Cookie piped in, helpfully whispering in Dan’s ear, “That’s twenty-six thousand Dollars.”

“I knew that,” Dan snapped, irritably brushed him aside. “Done.”

“Great.” The doctor opened a drawer from a cabinet at the side of the room, extracted two surgical gloves, and started tying a mask across his face. “Strip to the waist and jump on the table.” He was already dragging a tray of medical instruments across the floor and reaching for the floodlight controls. He pressed a button and a shower of brilliant, white, surgical-grade light blasted the table. It outshone the overhead lights a hundred to one and Dan could only guess how hot it was going to be under the dazzling blanket.

He handed his coat to Cookie and his shirt to Samantha before peeling off his grey skivvy and handing it to her too.

“Ah, you might want to take that off.” Doctor Ingles pointed at the silver chain dangling around Dan’s neck.

He reluctantly unclasped the chain and piled it upon Samantha’s waiting palm. It’d been a gift from Katherine and he couldn’t remember taking it off since her death. “Is this going to hurt?”

Doctor Ingles smiled gleefully. “Oh yes, very much.”
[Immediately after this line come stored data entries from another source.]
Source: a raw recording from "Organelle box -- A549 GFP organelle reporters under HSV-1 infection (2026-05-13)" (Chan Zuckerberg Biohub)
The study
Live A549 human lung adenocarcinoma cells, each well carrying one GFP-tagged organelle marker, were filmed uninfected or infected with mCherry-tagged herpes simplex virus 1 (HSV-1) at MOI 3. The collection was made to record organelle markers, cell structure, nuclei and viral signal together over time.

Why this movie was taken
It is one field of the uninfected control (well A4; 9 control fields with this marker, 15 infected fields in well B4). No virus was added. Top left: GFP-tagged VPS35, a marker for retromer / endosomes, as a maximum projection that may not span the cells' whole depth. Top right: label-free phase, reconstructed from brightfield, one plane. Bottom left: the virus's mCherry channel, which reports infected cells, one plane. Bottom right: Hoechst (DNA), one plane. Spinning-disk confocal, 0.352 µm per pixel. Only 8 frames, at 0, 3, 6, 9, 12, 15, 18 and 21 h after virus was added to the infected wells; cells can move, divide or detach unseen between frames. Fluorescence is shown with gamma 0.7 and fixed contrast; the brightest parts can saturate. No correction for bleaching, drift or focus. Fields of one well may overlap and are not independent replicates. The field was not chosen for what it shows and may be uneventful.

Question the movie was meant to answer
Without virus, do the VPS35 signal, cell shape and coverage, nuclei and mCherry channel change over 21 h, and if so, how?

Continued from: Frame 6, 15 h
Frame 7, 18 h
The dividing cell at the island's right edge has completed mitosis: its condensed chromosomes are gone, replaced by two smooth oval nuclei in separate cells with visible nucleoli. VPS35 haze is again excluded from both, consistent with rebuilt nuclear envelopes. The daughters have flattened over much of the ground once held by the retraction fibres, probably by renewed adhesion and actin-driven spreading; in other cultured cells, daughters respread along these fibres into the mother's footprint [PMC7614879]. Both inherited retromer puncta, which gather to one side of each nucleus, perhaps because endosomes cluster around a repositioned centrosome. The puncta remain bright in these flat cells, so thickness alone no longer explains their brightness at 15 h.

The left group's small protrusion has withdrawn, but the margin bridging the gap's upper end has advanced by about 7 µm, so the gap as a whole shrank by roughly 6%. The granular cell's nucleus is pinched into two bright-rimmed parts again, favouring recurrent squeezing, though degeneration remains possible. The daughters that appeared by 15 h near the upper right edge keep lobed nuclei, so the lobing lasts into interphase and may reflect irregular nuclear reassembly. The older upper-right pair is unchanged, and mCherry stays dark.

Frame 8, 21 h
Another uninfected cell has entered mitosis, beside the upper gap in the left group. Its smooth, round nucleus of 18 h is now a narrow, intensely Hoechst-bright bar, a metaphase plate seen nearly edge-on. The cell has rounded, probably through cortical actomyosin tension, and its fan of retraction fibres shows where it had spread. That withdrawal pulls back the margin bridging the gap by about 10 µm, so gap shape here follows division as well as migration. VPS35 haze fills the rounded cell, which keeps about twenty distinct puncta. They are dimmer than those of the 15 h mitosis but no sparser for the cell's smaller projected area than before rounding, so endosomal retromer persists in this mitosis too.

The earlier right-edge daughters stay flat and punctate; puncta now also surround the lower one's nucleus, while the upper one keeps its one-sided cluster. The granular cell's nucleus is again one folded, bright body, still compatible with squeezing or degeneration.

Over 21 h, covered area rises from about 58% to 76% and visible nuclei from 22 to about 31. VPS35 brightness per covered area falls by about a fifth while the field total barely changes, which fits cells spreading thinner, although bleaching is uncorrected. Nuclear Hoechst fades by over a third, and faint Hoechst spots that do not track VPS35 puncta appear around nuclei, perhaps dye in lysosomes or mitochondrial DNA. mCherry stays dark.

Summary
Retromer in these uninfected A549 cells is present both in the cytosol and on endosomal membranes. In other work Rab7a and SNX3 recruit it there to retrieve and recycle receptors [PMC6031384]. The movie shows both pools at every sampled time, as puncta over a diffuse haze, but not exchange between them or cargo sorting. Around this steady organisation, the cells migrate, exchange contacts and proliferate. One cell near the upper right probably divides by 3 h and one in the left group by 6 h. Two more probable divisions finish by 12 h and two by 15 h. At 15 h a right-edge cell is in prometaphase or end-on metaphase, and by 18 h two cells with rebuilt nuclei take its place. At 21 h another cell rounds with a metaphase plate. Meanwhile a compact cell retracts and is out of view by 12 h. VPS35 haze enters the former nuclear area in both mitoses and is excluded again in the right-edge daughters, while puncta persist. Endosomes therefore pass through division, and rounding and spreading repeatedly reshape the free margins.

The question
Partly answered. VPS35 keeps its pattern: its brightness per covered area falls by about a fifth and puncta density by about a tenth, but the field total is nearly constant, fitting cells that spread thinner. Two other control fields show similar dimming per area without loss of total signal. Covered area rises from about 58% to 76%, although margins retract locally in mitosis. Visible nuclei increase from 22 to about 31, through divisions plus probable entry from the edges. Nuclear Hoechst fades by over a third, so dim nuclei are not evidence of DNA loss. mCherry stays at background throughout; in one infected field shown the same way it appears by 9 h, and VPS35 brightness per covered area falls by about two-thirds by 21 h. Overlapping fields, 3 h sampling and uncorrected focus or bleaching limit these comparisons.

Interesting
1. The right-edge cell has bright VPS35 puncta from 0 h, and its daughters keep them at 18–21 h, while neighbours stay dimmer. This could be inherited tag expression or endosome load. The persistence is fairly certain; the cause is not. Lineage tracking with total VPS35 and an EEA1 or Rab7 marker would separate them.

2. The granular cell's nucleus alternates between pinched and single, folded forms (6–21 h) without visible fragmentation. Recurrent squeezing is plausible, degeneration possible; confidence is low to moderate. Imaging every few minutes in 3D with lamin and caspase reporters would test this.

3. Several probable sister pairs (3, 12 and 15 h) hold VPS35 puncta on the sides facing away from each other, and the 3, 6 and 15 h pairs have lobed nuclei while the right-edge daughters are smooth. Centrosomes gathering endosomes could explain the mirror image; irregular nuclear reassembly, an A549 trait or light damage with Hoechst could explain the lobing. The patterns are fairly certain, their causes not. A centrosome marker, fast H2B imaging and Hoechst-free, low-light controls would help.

“He’s joking.” Samantha giggled. “I didn’t feel a thing.”

“But I used anaesthetic on you,” Ingles said. “And the administrator confiscated it. She locked it in a safe downstairs and I can’t get any unless you schedule an appointment through reception. I think she became suspicious about my side business when I began rescheduling legitimate appointments, not to mention I was using anaesthetic faster than she could replenish it.”